# Does this solve boolean satisfiability problem in polynomial time?

CNF can be easily converted into a formula that uses only AND and NOT operations, using the fact that a OR b = NOT(NOT(a) AND NOT(b)), in linear time.

This formula can be represented as a graph, where an edge goes down to T or F depending on whether that variable or intermediate node is ANDed without or with NOT: This problem can be further reduced to Horn satisfiability as the picture above shows, by using the fact that (x=>y) = NOT(x) OR y and introducing substitution variables so to satisfy the requirement for all clauses to be Horn clauses. In turn, Horn satisfiability can be solved in linear time.

So it seems that boolean satisfiability can be solved in linear time with this approach.

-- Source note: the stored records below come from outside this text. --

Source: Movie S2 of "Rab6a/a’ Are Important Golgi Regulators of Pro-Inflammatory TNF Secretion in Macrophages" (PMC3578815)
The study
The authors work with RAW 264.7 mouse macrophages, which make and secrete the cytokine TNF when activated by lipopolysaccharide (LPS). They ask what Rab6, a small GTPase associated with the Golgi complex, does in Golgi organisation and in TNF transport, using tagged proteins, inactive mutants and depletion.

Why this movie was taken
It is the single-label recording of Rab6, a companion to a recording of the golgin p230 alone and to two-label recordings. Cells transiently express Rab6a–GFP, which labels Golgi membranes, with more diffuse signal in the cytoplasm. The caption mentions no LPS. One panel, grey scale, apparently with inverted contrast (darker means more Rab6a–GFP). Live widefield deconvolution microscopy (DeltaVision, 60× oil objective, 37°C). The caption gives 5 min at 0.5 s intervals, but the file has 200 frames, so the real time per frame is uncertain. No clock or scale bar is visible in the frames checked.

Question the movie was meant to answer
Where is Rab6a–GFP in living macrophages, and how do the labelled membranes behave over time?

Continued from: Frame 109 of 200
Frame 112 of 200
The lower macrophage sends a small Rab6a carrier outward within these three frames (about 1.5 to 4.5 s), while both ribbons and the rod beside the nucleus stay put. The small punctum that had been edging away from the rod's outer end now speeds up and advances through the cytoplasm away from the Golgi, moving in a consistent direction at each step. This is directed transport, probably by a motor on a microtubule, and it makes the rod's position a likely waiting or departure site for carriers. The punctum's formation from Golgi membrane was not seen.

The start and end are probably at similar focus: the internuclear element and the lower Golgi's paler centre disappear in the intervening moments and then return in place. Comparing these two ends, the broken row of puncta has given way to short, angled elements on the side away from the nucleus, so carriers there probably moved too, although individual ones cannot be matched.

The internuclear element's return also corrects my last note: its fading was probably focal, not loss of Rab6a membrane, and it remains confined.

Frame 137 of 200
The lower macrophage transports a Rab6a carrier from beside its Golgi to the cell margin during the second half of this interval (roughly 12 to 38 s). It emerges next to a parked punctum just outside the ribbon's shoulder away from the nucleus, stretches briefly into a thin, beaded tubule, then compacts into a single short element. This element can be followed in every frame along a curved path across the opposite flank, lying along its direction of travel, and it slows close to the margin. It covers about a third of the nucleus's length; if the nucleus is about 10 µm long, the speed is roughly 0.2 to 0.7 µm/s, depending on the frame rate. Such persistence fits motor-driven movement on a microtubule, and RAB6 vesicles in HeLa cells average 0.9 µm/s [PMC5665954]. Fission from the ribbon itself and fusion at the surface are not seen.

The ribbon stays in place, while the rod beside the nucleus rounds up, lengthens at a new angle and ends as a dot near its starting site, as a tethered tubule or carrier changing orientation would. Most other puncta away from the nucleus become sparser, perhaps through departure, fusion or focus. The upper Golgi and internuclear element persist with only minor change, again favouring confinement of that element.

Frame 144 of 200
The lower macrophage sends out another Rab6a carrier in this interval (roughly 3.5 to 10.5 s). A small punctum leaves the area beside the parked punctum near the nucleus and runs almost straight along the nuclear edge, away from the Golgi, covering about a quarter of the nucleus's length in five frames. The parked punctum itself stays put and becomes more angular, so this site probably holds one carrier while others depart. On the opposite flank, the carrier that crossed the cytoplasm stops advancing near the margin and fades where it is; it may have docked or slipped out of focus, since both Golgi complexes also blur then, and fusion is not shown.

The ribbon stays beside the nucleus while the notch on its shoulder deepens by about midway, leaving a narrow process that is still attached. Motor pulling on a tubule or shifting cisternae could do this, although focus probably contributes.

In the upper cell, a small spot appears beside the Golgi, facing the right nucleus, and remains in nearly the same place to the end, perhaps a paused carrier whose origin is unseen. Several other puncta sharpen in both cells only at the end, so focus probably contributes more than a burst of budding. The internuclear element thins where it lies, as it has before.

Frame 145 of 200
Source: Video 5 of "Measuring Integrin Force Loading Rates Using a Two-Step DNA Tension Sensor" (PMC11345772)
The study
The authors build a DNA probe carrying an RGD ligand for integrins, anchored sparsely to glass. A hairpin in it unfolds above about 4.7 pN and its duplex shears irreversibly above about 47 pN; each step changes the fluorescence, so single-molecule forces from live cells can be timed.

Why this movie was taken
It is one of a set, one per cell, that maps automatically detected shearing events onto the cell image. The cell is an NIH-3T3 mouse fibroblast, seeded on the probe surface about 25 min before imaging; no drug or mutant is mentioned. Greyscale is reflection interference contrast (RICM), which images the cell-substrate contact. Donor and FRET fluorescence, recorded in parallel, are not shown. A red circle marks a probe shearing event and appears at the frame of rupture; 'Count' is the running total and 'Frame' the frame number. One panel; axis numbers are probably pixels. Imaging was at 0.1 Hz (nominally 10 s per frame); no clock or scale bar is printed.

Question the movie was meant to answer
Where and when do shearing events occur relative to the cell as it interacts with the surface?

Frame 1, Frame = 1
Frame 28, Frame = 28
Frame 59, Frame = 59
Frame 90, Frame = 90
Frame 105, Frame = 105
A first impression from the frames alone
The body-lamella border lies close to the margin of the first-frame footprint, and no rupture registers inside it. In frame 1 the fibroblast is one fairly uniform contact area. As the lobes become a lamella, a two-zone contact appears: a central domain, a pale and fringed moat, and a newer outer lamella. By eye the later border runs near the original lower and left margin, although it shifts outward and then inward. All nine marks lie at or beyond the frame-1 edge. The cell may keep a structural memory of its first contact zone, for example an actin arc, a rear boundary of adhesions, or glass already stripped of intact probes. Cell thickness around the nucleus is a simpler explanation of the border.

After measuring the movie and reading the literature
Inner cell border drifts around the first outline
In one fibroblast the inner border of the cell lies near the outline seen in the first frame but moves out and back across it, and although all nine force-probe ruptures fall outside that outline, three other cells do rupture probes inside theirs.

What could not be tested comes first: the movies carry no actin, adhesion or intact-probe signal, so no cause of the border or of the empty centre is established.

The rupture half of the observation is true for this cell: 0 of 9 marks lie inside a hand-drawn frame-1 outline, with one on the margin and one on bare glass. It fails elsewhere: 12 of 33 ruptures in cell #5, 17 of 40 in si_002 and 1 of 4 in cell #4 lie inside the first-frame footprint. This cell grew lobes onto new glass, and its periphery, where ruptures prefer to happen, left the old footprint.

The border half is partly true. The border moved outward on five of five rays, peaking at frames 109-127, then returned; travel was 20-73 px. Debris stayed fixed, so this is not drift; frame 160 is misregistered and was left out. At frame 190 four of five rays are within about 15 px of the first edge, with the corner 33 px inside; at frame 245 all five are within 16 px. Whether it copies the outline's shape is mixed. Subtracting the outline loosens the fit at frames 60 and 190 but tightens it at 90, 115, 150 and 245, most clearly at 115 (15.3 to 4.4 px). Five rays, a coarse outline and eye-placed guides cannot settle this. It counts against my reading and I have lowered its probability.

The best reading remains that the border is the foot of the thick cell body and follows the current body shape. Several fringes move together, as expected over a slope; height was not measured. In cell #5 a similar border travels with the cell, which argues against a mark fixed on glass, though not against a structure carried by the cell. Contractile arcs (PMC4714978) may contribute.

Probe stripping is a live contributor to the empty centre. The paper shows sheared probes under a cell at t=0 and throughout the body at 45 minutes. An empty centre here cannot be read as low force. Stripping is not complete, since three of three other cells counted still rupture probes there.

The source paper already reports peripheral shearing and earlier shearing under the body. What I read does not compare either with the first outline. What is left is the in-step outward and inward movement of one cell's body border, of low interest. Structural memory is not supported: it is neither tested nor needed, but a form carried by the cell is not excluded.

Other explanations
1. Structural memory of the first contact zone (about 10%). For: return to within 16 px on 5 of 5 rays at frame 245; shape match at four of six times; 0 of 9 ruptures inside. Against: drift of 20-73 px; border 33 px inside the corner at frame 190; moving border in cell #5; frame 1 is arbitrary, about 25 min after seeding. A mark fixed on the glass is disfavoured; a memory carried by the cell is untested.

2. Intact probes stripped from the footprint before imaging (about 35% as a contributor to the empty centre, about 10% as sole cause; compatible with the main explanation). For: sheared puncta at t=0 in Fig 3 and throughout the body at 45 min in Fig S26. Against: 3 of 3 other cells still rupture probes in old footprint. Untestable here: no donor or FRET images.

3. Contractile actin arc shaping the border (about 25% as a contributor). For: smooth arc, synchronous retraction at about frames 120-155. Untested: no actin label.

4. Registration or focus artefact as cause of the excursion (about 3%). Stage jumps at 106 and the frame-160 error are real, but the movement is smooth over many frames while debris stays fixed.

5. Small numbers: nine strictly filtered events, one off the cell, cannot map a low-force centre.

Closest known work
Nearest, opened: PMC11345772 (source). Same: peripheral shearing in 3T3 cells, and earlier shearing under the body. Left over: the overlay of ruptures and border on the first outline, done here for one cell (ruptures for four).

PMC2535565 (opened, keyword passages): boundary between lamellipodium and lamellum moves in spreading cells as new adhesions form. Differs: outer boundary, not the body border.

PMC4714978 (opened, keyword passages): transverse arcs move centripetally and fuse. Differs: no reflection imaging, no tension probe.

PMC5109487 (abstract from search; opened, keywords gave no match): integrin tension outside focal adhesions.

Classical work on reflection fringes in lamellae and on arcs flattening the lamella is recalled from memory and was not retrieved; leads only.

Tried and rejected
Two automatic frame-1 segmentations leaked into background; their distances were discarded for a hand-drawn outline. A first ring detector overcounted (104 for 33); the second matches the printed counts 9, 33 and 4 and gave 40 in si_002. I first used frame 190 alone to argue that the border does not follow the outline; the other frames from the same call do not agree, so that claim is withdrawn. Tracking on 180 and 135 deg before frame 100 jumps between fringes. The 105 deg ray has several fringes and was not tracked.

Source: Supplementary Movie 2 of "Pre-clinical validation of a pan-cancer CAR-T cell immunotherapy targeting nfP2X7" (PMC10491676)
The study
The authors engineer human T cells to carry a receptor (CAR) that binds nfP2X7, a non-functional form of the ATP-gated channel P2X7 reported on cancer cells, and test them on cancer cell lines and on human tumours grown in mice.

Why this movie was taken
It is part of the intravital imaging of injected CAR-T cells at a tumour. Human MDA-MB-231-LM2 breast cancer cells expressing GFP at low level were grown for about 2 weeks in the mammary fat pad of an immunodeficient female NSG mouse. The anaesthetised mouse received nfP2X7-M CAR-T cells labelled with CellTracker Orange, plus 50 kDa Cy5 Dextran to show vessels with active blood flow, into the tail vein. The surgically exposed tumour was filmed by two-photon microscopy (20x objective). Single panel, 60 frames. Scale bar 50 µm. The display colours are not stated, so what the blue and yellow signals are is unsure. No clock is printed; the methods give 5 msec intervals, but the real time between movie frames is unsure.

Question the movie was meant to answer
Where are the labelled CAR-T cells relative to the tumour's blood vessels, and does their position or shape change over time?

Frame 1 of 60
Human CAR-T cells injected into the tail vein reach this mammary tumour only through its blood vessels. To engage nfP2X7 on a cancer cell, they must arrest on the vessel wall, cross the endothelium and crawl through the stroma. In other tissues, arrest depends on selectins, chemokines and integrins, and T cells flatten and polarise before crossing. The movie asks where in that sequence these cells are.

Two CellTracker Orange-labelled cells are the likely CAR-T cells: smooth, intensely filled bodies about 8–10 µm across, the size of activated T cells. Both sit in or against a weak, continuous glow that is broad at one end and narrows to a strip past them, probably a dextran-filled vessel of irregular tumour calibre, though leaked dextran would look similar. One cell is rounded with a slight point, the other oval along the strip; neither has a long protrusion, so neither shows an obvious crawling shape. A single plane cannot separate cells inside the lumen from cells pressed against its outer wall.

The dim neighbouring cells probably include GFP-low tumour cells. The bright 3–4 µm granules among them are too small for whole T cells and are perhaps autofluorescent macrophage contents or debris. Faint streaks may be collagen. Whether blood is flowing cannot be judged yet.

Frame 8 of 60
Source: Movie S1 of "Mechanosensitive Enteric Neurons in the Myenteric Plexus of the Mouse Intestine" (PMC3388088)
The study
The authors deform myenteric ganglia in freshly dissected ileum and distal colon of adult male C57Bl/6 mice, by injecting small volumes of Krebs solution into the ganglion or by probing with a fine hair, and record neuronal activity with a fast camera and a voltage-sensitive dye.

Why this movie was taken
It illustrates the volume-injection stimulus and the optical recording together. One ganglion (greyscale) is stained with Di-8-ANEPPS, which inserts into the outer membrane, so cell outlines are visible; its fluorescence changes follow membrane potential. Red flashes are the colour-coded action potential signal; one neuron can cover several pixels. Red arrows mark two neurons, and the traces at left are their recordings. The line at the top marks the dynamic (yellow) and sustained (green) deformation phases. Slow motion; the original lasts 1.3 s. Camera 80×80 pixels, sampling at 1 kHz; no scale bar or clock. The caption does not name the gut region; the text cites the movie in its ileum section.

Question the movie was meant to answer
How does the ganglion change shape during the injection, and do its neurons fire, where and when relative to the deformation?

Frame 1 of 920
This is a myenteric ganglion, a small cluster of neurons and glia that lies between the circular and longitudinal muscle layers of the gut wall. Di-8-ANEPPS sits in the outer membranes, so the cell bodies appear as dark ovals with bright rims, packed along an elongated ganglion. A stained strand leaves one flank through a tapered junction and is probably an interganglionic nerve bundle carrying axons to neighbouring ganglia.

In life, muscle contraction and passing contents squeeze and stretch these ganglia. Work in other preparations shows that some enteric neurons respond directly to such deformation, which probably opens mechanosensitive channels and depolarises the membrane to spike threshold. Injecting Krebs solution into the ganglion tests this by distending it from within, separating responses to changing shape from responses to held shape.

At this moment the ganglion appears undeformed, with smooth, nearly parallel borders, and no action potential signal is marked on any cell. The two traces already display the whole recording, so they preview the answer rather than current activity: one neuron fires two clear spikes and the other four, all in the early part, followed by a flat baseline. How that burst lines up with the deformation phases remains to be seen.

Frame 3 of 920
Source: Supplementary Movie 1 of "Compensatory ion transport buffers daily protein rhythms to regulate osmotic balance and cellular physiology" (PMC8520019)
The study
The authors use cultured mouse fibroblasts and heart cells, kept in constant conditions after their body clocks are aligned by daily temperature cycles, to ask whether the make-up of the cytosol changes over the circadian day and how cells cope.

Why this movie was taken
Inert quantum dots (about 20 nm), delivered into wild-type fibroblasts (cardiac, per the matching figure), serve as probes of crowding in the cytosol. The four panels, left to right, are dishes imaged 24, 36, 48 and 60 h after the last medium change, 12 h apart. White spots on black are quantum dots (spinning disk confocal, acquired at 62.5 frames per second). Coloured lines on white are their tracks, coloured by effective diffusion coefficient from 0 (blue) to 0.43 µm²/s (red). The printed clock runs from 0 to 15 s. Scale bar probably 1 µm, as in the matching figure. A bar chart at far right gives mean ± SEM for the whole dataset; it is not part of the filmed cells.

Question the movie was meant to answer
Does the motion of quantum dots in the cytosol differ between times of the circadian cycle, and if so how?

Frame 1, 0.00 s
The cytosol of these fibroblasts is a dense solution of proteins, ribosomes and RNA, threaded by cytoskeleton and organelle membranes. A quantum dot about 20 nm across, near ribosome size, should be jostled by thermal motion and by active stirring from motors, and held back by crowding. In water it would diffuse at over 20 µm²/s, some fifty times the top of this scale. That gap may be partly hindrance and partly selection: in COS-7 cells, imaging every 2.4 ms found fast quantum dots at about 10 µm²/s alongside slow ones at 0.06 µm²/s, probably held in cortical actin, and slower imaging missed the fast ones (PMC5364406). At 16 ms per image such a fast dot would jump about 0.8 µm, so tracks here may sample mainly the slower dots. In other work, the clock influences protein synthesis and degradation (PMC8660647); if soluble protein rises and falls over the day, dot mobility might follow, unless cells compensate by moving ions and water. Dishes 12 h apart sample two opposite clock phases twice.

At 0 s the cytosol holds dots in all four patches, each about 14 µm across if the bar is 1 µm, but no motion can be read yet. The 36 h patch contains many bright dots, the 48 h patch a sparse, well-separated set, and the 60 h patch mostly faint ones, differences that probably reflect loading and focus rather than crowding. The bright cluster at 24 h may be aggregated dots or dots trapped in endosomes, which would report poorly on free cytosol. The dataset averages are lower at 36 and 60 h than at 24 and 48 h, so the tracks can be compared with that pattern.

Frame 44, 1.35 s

• Not all logic expressions can be captured by Horn Clauses Aug 15 '18 at 15:31

The general idea of reducing a more-or-less arbitrary expression to Horn clauses (without incurring exponential blowup) is highly suspect, since it turns a hard problem into a super-easy one. Indeed, I think you have miscalculated the effect of introducing the conditions $(\bar{a} \vee x_2)(a \vee \bar{x_2})$: this actually forces $a = x_2$, not $a = \bar{x_2}$. It makes sense that Horn clauses would not be able to express negation very well, since they express a certain type of monotonicity.